» **Work task**
After locating "Continued from: Frame 866, 03:36" in the listing below, copy that line and each one after it exactly, ending with the line that has "Frame 1156, 04:48".

» **Supplied material**
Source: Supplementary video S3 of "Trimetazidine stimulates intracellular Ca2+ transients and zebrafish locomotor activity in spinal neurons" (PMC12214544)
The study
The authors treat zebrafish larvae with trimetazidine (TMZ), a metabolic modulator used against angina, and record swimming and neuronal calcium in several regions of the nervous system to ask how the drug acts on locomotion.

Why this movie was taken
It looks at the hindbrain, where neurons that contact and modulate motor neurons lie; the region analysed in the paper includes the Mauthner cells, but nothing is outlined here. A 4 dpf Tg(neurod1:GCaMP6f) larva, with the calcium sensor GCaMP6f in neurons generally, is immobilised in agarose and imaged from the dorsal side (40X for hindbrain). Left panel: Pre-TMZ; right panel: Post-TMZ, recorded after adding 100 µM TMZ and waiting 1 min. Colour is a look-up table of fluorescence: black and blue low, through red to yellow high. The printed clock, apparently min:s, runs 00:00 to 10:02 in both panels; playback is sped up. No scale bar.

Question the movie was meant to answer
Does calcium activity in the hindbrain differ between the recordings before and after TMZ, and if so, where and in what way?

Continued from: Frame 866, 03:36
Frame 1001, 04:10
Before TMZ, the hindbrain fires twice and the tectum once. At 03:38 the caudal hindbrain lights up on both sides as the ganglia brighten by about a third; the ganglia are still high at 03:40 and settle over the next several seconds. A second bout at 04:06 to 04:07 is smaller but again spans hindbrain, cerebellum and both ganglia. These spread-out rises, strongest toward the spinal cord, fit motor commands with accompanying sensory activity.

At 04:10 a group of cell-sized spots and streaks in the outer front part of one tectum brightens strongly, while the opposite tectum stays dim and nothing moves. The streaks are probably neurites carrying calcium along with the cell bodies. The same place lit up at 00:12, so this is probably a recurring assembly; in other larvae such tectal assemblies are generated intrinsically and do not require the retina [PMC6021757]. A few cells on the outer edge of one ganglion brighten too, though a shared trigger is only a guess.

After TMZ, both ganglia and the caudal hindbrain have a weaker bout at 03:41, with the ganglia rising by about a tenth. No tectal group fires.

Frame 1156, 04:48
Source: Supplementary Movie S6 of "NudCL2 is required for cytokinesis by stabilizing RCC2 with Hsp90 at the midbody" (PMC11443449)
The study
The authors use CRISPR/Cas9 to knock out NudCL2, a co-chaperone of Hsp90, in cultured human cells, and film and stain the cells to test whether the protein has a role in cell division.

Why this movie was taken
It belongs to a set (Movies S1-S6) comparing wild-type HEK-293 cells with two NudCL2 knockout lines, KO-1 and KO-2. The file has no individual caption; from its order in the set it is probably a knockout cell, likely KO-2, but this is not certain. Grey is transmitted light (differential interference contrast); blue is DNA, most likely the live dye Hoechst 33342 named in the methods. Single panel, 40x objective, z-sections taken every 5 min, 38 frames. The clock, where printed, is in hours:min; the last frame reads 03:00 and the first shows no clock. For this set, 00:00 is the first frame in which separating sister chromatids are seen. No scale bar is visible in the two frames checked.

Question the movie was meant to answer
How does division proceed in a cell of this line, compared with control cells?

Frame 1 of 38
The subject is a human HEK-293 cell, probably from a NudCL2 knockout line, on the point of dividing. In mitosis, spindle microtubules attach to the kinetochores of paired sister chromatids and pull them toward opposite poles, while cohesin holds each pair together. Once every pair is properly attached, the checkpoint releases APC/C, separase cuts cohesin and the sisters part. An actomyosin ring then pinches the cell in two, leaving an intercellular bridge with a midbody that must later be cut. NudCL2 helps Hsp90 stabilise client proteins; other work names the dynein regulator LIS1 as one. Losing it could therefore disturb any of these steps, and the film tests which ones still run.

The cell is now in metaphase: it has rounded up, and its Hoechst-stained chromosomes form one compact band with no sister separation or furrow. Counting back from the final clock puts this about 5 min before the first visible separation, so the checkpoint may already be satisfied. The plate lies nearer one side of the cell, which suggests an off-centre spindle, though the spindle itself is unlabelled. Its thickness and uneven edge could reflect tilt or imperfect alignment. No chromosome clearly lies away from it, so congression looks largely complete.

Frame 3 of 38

» **Solution to this task**
Continued from: Frame 866, 03:36
Frame 1001, 04:10
Before TMZ, the hindbrain fires twice and the tectum once. At 03:38 the caudal hindbrain lights up on both sides as the ganglia brighten by about a third; the ganglia are still high at 03:40 and settle over the next several seconds. A second bout at 04:06 to 04:07 is smaller but again spans hindbrain, cerebellum and both ganglia. These spread-out rises, strongest toward the spinal cord, fit motor commands with accompanying sensory activity.

At 04:10 a group of cell-sized spots and streaks in the outer front part of one tectum brightens strongly, while the opposite tectum stays dim and nothing moves. The streaks are probably neurites carrying calcium along with the cell bodies. The same place lit up at 00:12, so this is probably a recurring assembly; in other larvae such tectal assemblies are generated intrinsically and do not require the retina [PMC6021757]. A few cells on the outer edge of one ganglion brighten too, though a shared trigger is only a guess.

After TMZ, both ganglia and the caudal hindbrain have a weaker bout at 03:41, with the ganglia rising by about a tenth. No tectal group fires.

Frame 1156, 04:48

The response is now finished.